Environment scheduling
When you start a task without specifying an environment, Grackle's dispatch phase automatically assigns it to an available environment based on:
- Concurrency limits — each environment has a maximum number of concurrent sessions
- Environment resolution — the task inherits its workspace's linked environment, or Grackle picks the best available one
- Queue management — tasks wait in a dispatch queue until an environment slot opens
This means at Level 3+, you can just create and start tasks without worrying about which environment runs them.
Personas for specialization
Different tasks benefit from different agent configurations. Use personas to specialize:
| Persona | Purpose |
|---|---|
| Orchestrator | Decomposes work, coordinates agents |
| Engineer | Implements features, writes code |
| Reviewer | Reviews code, posts findings, doesn't modify files |
| Researcher | Explores codebase, documents patterns, reads only |
Each persona can have different runtimes, models, system prompts, and tool access. A reviewer persona might use disallowedTools to block write operations, while an engineer gets full access.
Findings as coordination
Findings are the main mechanism for inter-agent knowledge sharing. Key patterns:
- Seed findings — Post architectural decisions and constraints before starting agents
- Discovery findings — Agents post observations as they work (bugs, patterns, dependencies)

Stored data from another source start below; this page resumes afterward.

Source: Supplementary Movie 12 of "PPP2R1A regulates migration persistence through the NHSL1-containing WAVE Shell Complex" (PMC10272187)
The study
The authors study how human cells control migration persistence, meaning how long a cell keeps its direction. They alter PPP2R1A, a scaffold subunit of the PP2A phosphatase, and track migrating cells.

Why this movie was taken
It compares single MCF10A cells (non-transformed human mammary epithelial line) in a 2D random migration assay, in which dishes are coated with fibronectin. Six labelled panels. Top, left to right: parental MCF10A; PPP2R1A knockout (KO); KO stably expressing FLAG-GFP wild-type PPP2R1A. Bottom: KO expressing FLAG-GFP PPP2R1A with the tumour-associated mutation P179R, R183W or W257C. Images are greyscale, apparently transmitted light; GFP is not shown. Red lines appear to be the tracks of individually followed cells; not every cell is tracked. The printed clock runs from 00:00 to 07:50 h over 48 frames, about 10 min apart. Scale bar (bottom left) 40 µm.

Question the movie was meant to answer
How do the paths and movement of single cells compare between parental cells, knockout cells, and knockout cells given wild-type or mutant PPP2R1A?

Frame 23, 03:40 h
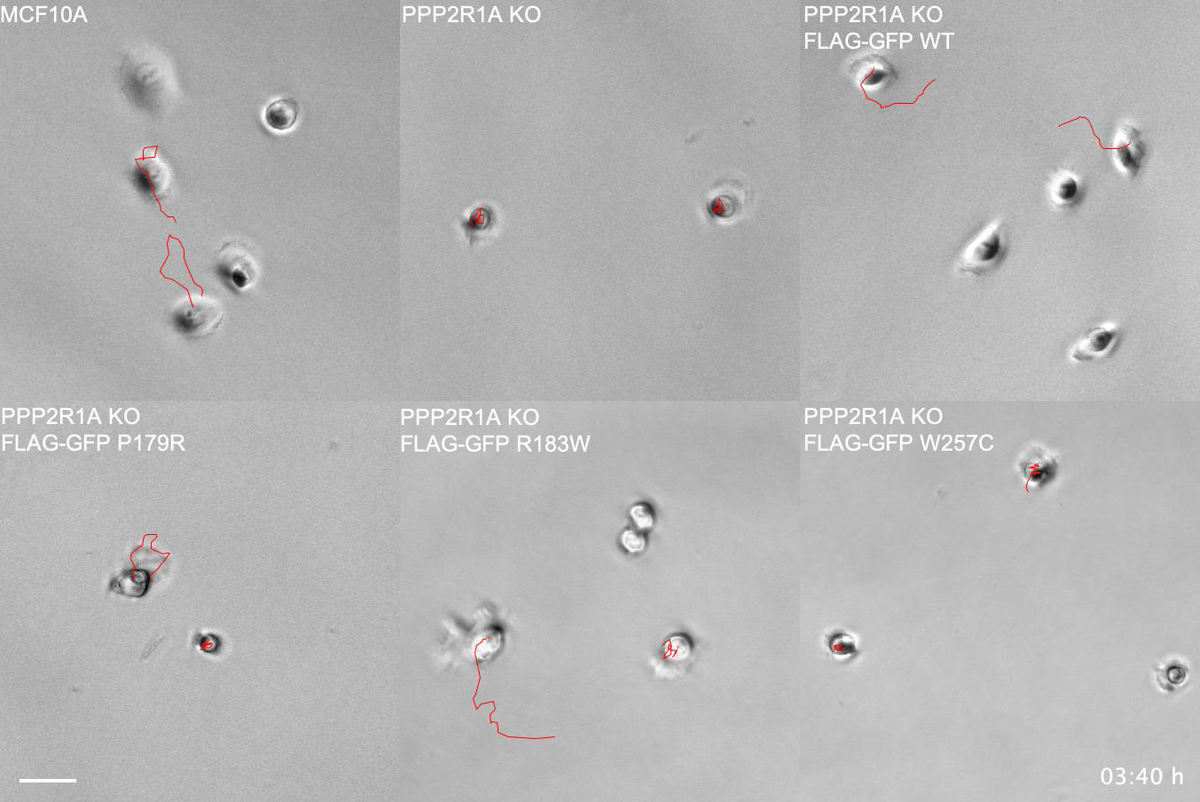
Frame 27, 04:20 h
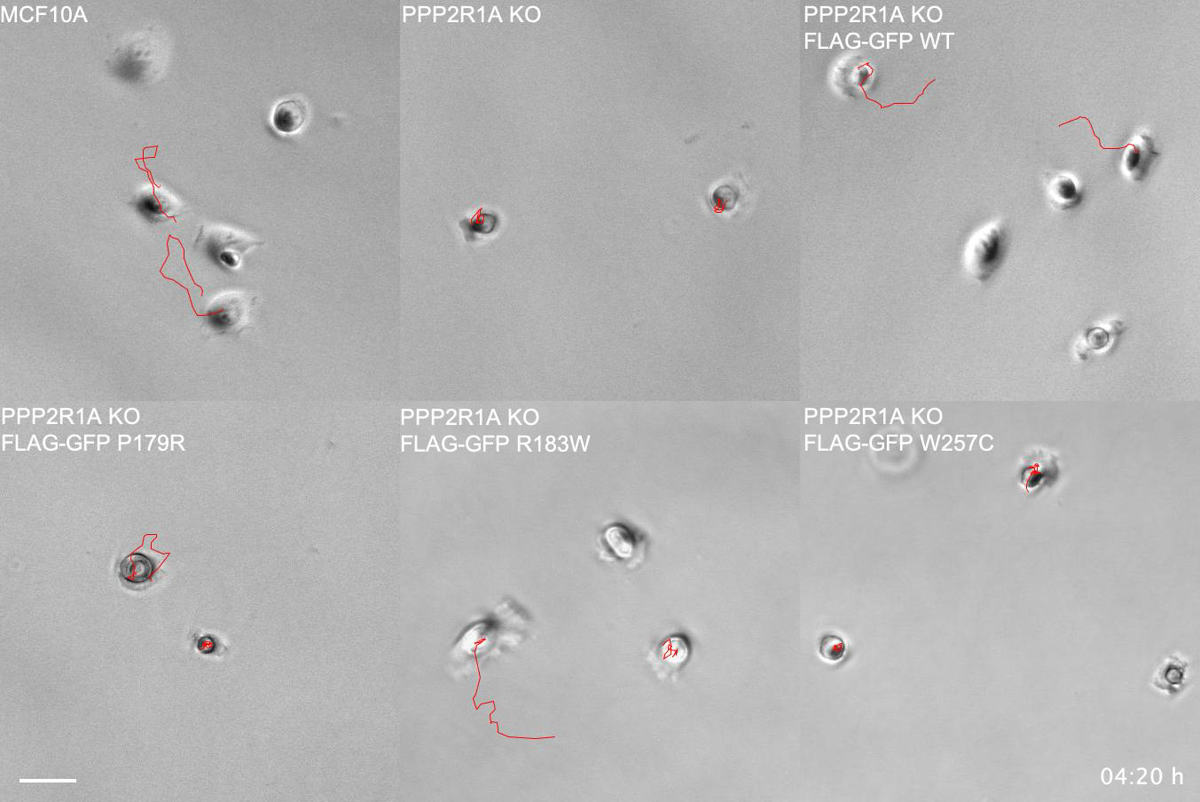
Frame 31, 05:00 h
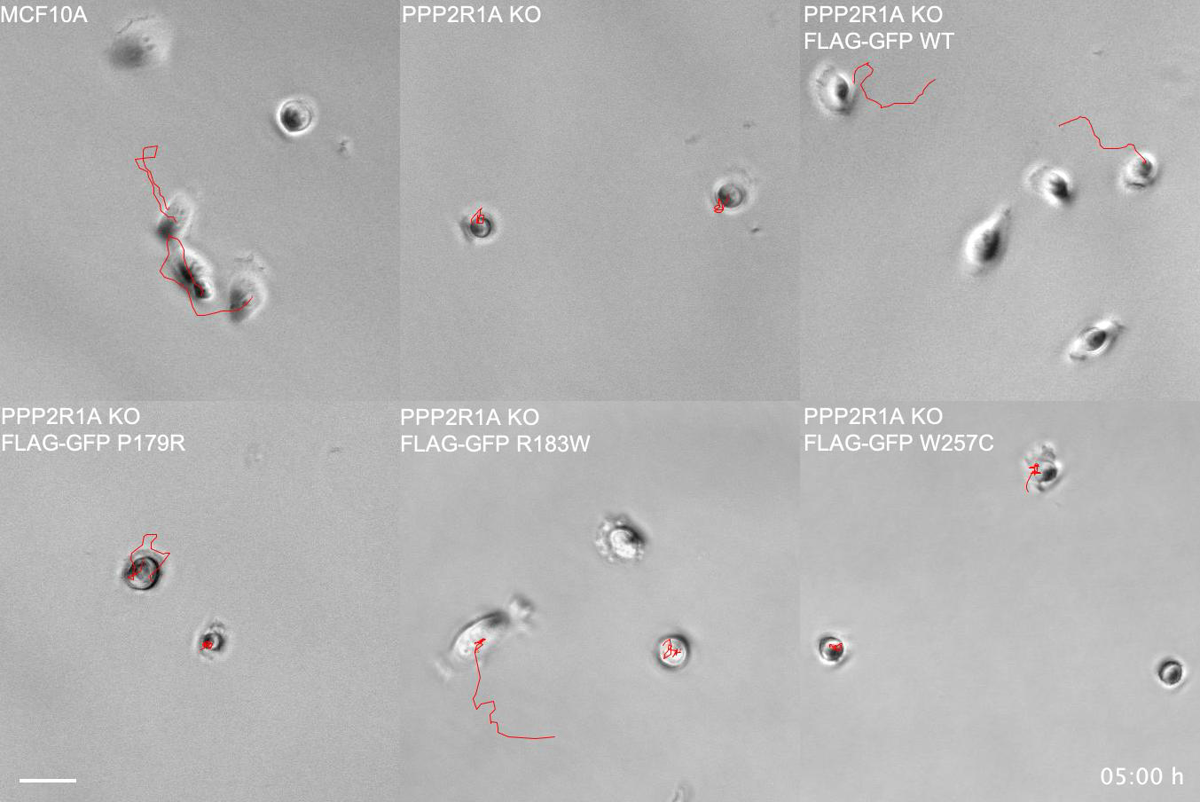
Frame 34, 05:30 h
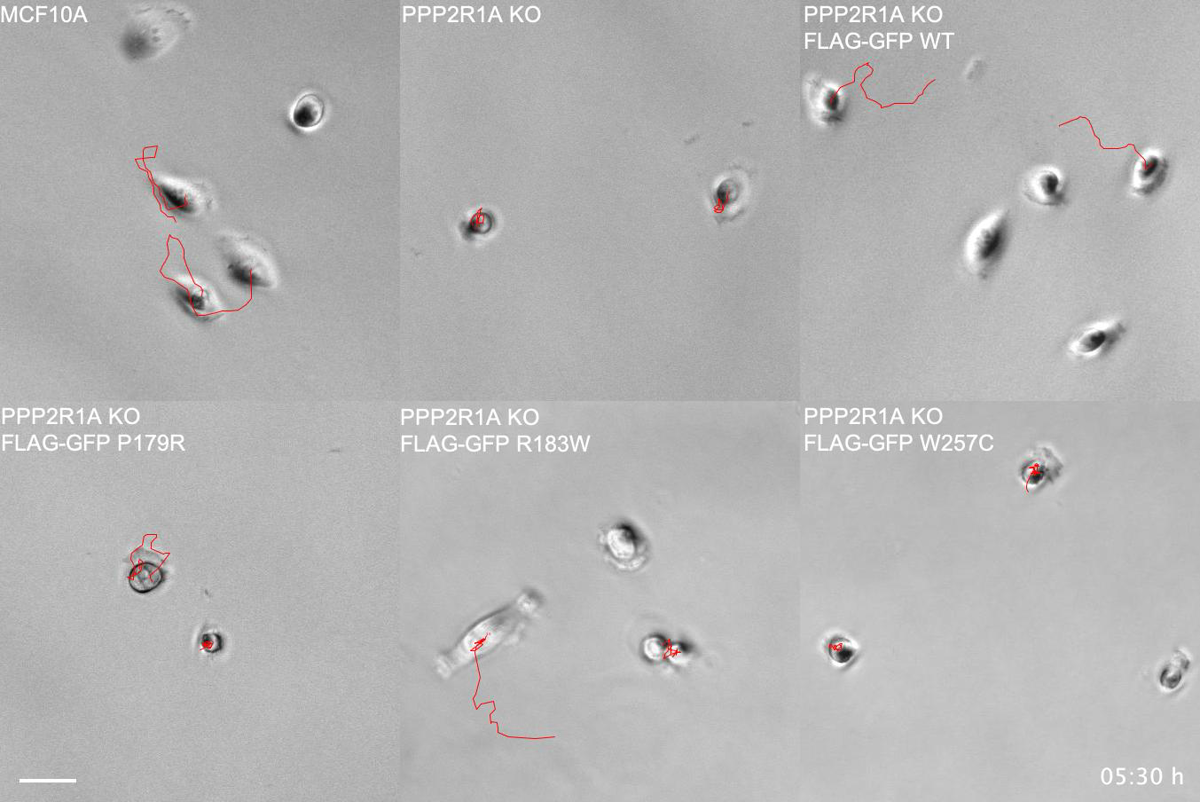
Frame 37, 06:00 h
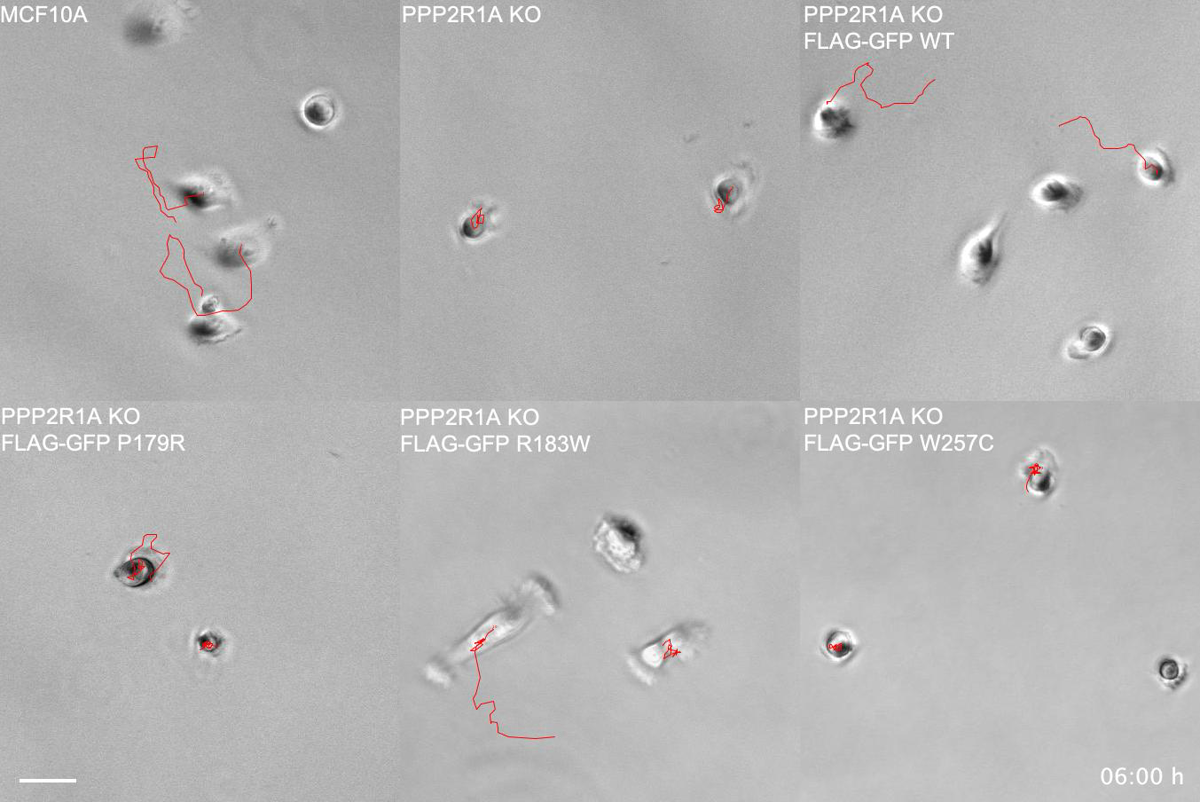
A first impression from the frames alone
Two of three R183W cells round up, appear as paired bodies, then return to one mass: possible late cytokinesis failure. Seen: the upper cell is a sphere at 03:30, two apposed bodies at 03:40-04:00, then one oval mass from 04:10. The middle cell is a sphere at about 05:00-05:10, two bodies at 05:20-05:40, then one elongated body from about 06:00. Neither pair moves apart, though both masses spread afterwards. Known: PP2A complexes help control mitotic exit and cytokinesis. Inference: the furrow forms but may regress, leaving binucleate cells. The same sequence in two cells of one small panel makes a chance overlap less comfortable as an explanation. The study concerns migration, so this may be an unreported second phenotype, and it could also bias migration if binucleate cells are tracked.

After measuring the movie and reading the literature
A dividing mutant cell seems to rejoin
In a film of breast cells carrying the cancer mutation R183W in a phosphatase scaffold protein, two cells rounded up and split in two, and one of them then seemed to become a single cell again for the remaining 3.5 hours, while the outcome of the other is unclear and the number of nuclei was never visible.

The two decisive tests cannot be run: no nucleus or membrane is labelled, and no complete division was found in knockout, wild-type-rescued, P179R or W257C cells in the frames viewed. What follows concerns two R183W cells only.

- Decision findings — Record design choices so other agents know why something was done
Every agent that starts a task automatically receives recent findings in its system context, so it starts with the collective knowledge of all agents that came before it.
Tips
- Start simple. Use Level 1-2 for a while before introducing orchestration.
- Limit decomposition depth. Deep task trees add coordination overhead. 2-3 levels is usually enough.
- Use findings liberally. They're cheap and solve most coordination problems.
- Review intermediate results. Don't let an orchestrator run unsupervised on critical work.
- Match environments to workload. Use Docker for isolation, local for speed, Codespaces for team access.